In the records below, find the line holding "Frame 1 of 291" and the line holding "Frame 152 of 291". Set down both, with every line between them, exactly.

◆ **RECORD EXTRACTS**:
------------------------------------------------------------------------

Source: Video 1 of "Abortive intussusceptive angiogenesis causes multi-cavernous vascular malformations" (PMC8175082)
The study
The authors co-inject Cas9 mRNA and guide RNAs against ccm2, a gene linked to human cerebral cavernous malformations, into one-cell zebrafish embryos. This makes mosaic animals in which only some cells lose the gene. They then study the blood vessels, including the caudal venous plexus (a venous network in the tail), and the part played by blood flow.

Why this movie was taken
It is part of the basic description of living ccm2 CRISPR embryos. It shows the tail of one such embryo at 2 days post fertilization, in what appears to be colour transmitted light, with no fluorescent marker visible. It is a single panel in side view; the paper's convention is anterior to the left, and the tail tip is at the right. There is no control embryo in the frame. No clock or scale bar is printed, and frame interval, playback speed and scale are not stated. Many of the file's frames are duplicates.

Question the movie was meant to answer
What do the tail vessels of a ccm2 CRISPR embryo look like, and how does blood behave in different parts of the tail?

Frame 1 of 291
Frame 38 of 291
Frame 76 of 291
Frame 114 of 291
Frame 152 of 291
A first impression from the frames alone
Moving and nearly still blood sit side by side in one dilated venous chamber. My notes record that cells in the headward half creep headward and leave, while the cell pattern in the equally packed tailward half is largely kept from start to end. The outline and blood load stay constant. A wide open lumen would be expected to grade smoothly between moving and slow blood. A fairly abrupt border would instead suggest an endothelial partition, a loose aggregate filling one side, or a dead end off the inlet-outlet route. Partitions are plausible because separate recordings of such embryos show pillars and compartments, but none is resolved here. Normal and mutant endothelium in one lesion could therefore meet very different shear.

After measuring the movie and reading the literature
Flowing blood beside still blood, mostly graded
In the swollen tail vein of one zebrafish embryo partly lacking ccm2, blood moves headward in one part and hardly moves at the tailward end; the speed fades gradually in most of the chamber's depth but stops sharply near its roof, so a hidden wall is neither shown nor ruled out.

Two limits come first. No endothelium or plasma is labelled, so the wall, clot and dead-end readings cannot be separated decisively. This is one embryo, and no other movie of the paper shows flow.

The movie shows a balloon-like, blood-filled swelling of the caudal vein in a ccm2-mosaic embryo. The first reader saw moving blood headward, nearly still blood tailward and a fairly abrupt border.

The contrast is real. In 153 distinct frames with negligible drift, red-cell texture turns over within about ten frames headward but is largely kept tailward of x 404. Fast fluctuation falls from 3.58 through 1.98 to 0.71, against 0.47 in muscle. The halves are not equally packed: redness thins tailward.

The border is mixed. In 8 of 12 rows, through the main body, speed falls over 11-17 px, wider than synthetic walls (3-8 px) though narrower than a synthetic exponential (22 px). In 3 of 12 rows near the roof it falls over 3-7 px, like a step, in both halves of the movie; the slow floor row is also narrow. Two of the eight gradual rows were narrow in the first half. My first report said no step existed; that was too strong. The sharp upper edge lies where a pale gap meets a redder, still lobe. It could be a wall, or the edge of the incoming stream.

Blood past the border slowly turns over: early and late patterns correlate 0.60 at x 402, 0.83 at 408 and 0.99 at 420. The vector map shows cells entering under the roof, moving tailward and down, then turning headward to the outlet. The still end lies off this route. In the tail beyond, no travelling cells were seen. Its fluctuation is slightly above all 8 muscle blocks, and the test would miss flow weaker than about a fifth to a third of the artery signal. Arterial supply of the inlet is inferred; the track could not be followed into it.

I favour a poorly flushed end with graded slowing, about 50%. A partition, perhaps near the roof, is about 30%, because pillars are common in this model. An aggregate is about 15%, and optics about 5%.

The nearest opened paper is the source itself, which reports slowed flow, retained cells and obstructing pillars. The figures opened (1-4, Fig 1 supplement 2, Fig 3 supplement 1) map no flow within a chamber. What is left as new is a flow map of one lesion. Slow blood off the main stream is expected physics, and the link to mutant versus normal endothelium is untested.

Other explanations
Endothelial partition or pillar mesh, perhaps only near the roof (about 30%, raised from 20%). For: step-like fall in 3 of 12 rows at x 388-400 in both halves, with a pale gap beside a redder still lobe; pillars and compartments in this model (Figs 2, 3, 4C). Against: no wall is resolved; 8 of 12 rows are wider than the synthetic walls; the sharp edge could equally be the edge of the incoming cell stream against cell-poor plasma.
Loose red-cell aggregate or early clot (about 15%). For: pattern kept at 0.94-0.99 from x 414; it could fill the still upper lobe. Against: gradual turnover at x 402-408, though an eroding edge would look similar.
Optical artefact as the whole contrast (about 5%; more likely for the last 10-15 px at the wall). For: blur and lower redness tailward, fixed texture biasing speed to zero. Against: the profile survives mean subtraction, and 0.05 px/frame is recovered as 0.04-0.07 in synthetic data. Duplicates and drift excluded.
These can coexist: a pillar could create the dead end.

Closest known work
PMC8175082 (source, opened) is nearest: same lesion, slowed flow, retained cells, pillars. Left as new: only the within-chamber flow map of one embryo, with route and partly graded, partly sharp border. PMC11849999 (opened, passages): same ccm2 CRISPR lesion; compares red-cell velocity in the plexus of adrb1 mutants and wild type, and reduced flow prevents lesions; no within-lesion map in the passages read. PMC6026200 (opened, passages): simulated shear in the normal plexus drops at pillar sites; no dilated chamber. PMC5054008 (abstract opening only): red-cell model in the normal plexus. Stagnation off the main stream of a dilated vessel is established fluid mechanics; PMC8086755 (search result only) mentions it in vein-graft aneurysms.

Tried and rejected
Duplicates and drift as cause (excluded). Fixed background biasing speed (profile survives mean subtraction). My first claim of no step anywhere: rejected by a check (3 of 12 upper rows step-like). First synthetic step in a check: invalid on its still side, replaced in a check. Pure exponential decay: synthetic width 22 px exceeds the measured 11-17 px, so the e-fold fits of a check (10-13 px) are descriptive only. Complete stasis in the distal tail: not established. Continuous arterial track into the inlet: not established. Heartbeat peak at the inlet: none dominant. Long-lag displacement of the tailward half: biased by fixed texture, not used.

------------------------------------------------------------------------

◆ **RESPONSE**:
Frame 1 of 291
Frame 38 of 291
Frame 76 of 291
Frame 114 of 291
Frame 152 of 291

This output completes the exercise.